About this exercise: Print all of the data exactly, but drop the pictures.

Data extracted from a collection
--------

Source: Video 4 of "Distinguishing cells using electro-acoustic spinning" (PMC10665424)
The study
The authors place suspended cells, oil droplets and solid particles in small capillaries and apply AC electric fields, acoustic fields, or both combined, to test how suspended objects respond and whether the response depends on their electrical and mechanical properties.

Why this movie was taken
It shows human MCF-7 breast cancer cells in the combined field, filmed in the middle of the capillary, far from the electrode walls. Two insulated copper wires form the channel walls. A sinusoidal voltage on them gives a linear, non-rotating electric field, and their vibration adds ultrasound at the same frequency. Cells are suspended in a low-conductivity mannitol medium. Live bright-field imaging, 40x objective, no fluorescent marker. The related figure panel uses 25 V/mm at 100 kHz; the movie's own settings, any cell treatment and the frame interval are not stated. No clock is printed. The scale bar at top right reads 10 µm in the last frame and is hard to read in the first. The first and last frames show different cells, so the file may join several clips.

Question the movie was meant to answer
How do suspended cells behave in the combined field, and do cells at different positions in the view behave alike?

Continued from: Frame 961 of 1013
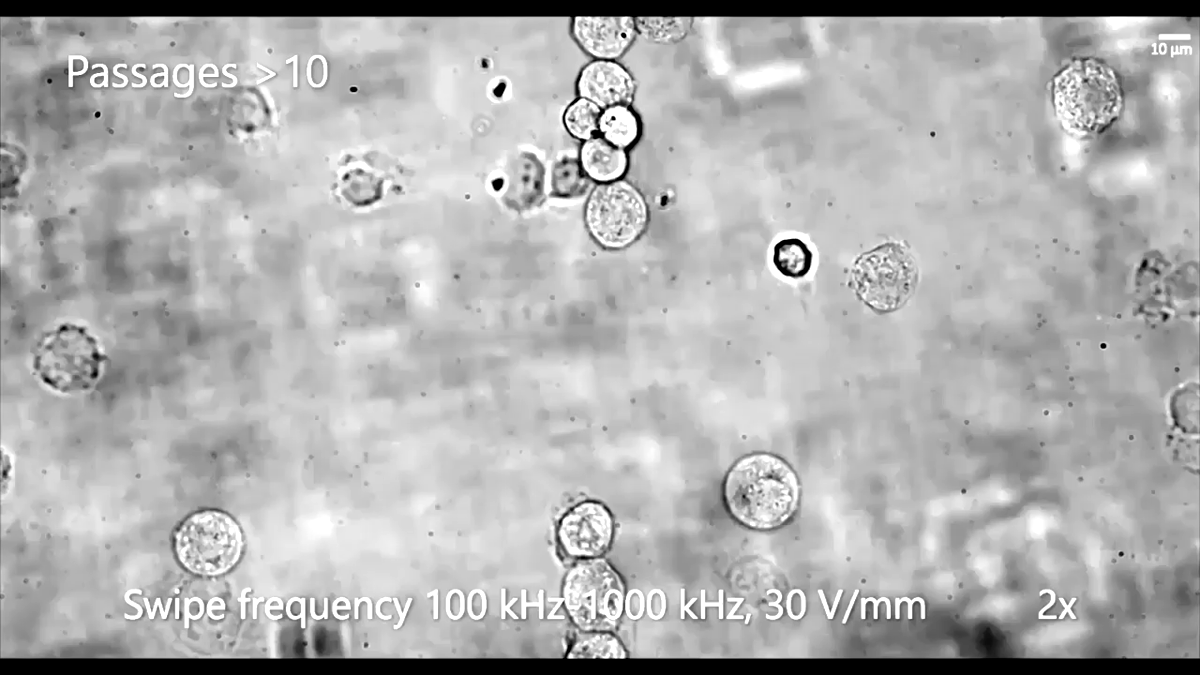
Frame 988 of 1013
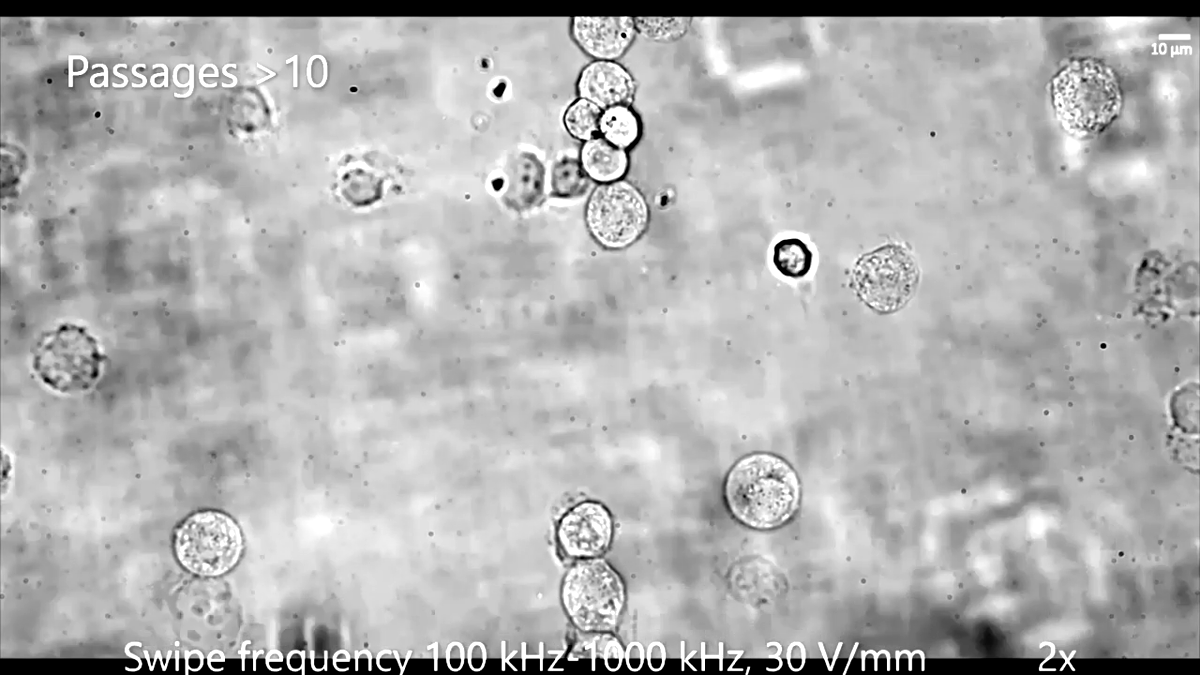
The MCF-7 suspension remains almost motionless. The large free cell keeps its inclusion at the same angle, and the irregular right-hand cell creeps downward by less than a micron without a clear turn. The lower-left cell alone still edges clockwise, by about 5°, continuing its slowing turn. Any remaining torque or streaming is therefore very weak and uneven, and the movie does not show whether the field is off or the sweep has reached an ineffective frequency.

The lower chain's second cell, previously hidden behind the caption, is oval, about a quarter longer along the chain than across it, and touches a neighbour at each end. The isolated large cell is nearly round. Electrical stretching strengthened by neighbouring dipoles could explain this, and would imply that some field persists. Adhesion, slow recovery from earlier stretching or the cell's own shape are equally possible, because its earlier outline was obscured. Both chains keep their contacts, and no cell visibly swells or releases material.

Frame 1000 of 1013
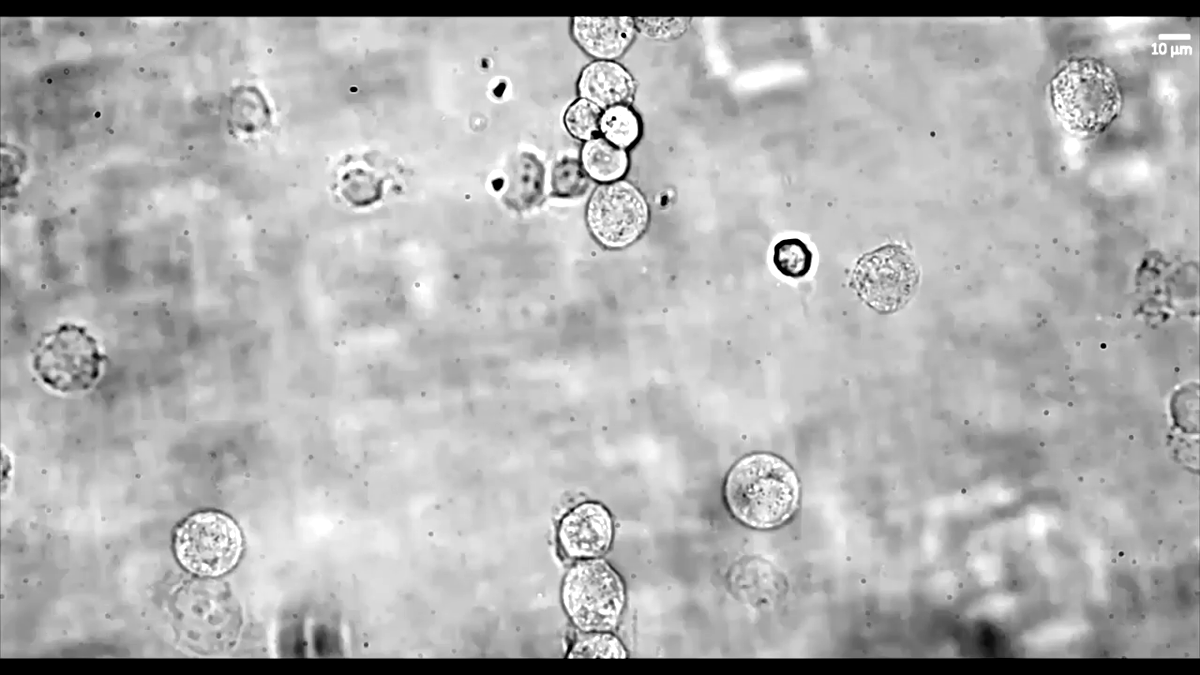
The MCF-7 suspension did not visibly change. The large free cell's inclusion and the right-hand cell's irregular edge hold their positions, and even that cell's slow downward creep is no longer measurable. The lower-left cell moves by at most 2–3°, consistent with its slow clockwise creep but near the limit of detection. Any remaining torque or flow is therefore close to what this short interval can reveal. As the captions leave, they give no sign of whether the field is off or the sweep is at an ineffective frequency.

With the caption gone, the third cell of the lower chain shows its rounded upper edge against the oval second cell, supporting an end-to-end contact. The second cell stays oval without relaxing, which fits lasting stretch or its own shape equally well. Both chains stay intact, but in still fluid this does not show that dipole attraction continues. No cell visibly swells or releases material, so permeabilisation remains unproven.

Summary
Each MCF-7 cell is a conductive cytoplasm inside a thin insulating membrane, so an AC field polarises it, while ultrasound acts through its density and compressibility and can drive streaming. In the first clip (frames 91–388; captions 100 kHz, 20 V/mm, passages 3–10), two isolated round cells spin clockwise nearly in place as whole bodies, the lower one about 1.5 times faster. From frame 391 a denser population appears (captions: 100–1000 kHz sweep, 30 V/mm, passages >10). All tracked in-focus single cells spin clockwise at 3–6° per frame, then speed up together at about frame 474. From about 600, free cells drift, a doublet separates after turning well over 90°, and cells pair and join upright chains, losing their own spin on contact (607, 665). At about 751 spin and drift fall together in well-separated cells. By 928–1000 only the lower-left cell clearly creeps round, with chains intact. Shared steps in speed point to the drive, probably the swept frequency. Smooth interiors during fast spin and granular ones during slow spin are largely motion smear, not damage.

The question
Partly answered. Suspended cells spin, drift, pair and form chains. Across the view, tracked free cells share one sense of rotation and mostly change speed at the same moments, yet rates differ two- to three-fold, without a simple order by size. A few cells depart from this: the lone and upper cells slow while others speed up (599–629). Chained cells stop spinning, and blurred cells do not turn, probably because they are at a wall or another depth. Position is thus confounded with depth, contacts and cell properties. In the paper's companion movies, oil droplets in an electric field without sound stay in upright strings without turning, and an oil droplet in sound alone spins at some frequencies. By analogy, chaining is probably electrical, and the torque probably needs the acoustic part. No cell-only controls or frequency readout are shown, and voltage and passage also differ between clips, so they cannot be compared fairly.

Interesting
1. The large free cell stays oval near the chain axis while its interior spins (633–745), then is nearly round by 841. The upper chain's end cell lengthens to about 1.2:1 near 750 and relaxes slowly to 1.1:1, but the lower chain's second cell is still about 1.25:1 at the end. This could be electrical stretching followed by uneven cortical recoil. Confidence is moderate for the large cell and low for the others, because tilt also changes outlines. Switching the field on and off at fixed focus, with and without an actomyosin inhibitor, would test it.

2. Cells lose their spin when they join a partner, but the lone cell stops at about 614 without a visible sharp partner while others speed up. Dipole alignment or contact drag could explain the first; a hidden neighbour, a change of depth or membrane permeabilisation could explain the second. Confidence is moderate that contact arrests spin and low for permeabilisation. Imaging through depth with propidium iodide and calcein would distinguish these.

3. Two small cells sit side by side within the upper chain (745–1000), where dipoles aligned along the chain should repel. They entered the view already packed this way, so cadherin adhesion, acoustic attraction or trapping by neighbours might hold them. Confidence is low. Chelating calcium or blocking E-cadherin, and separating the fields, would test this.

--------

Response area:
Source: Video 4 of "Distinguishing cells using electro-acoustic spinning" (PMC10665424)
The study
The authors place suspended cells, oil droplets and solid particles in small capillaries and apply AC electric fields, acoustic fields, or both combined, to test how suspended objects respond and whether the response depends on their electrical and mechanical properties.

Why this movie was taken
It shows human MCF-7 breast cancer cells in the combined field, filmed in the middle of the capillary, far from the electrode walls. Two insulated copper wires form the channel walls. A sinusoidal voltage on them gives a linear, non-rotating electric field, and their vibration adds ultrasound at the same frequency. Cells are suspended in a low-conductivity mannitol medium. Live bright-field imaging, 40x objective, no fluorescent marker. The related figure panel uses 25 V/mm at 100 kHz; the movie's own settings, any cell treatment and the frame interval are not stated. No clock is printed. The scale bar at top right reads 10 µm in the last frame and is hard to read in the first. The first and last frames show different cells, so the file may join several clips.

Question the movie was meant to answer
How do suspended cells behave in the combined field, and do cells at different positions in the view behave alike?

Continued from: Frame 961 of 1013
Frame 988 of 1013
The MCF-7 suspension remains almost motionless. The large free cell keeps its inclusion at the same angle, and the irregular right-hand cell creeps downward by less than a micron without a clear turn. The lower-left cell alone still edges clockwise, by about 5°, continuing its slowing turn. Any remaining torque or streaming is therefore very weak and uneven, and the movie does not show whether the field is off or the sweep has reached an ineffective frequency.

The lower chain's second cell, previously hidden behind the caption, is oval, about a quarter longer along the chain than across it, and touches a neighbour at each end. The isolated large cell is nearly round. Electrical stretching strengthened by neighbouring dipoles could explain this, and would imply that some field persists. Adhesion, slow recovery from earlier stretching or the cell's own shape are equally possible, because its earlier outline was obscured. Both chains keep their contacts, and no cell visibly swells or releases material.

Frame 1000 of 1013
The MCF-7 suspension did not visibly change. The large free cell's inclusion and the right-hand cell's irregular edge hold their positions, and even that cell's slow downward creep is no longer measurable. The lower-left cell moves by at most 2–3°, consistent with its slow clockwise creep but near the limit of detection. Any remaining torque or flow is therefore close to what this short interval can reveal. As the captions leave, they give no sign of whether the field is off or the sweep is at an ineffective frequency.

With the caption gone, the third cell of the lower chain shows its rounded upper edge against the oval second cell, supporting an end-to-end contact. The second cell stays oval without relaxing, which fits lasting stretch or its own shape equally well. Both chains stay intact, but in still fluid this does not show that dipole attraction continues. No cell visibly swells or releases material, so permeabilisation remains unproven.

Summary
Each MCF-7 cell is a conductive cytoplasm inside a thin insulating membrane, so an AC field polarises it, while ultrasound acts through its density and compressibility and can drive streaming. In the first clip (frames 91–388; captions 100 kHz, 20 V/mm, passages 3–10), two isolated round cells spin clockwise nearly in place as whole bodies, the lower one about 1.5 times faster. From frame 391 a denser population appears (captions: 100–1000 kHz sweep, 30 V/mm, passages >10). All tracked in-focus single cells spin clockwise at 3–6° per frame, then speed up together at about frame 474. From about 600, free cells drift, a doublet separates after turning well over 90°, and cells pair and join upright chains, losing their own spin on contact (607, 665). At about 751 spin and drift fall together in well-separated cells. By 928–1000 only the lower-left cell clearly creeps round, with chains intact. Shared steps in speed point to the drive, probably the swept frequency. Smooth interiors during fast spin and granular ones during slow spin are largely motion smear, not damage.

The question
Partly answered. Suspended cells spin, drift, pair and form chains. Across the view, tracked free cells share one sense of rotation and mostly change speed at the same moments, yet rates differ two- to three-fold, without a simple order by size. A few cells depart from this: the lone and upper cells slow while others speed up (599–629). Chained cells stop spinning, and blurred cells do not turn, probably because they are at a wall or another depth. Position is thus confounded with depth, contacts and cell properties. In the paper's companion movies, oil droplets in an electric field without sound stay in upright strings without turning, and an oil droplet in sound alone spins at some frequencies. By analogy, chaining is probably electrical, and the torque probably needs the acoustic part. No cell-only controls or frequency readout are shown, and voltage and passage also differ between clips, so they cannot be compared fairly.

Interesting
1. The large free cell stays oval near the chain axis while its interior spins (633–745), then is nearly round by 841. The upper chain's end cell lengthens to about 1.2:1 near 750 and relaxes slowly to 1.1:1, but the lower chain's second cell is still about 1.25:1 at the end. This could be electrical stretching followed by uneven cortical recoil. Confidence is moderate for the large cell and low for the others, because tilt also changes outlines. Switching the field on and off at fixed focus, with and without an actomyosin inhibitor, would test it.

2. Cells lose their spin when they join a partner, but the lone cell stops at about 614 without a visible sharp partner while others speed up. Dipole alignment or contact drag could explain the first; a hidden neighbour, a change of depth or membrane permeabilisation could explain the second. Confidence is moderate that contact arrests spin and low for permeabilisation. Imaging through depth with propidium iodide and calcein would distinguish these.

3. Two small cells sit side by side within the upper chain (745–1000), where dipoles aligned along the chain should repel. They entered the view already packed this way, so cadherin adhesion, acoustic attraction or trapping by neighbours might hold them. Confidence is low. Chelating calcium or blocking E-cadherin, and separating the fields, would test this.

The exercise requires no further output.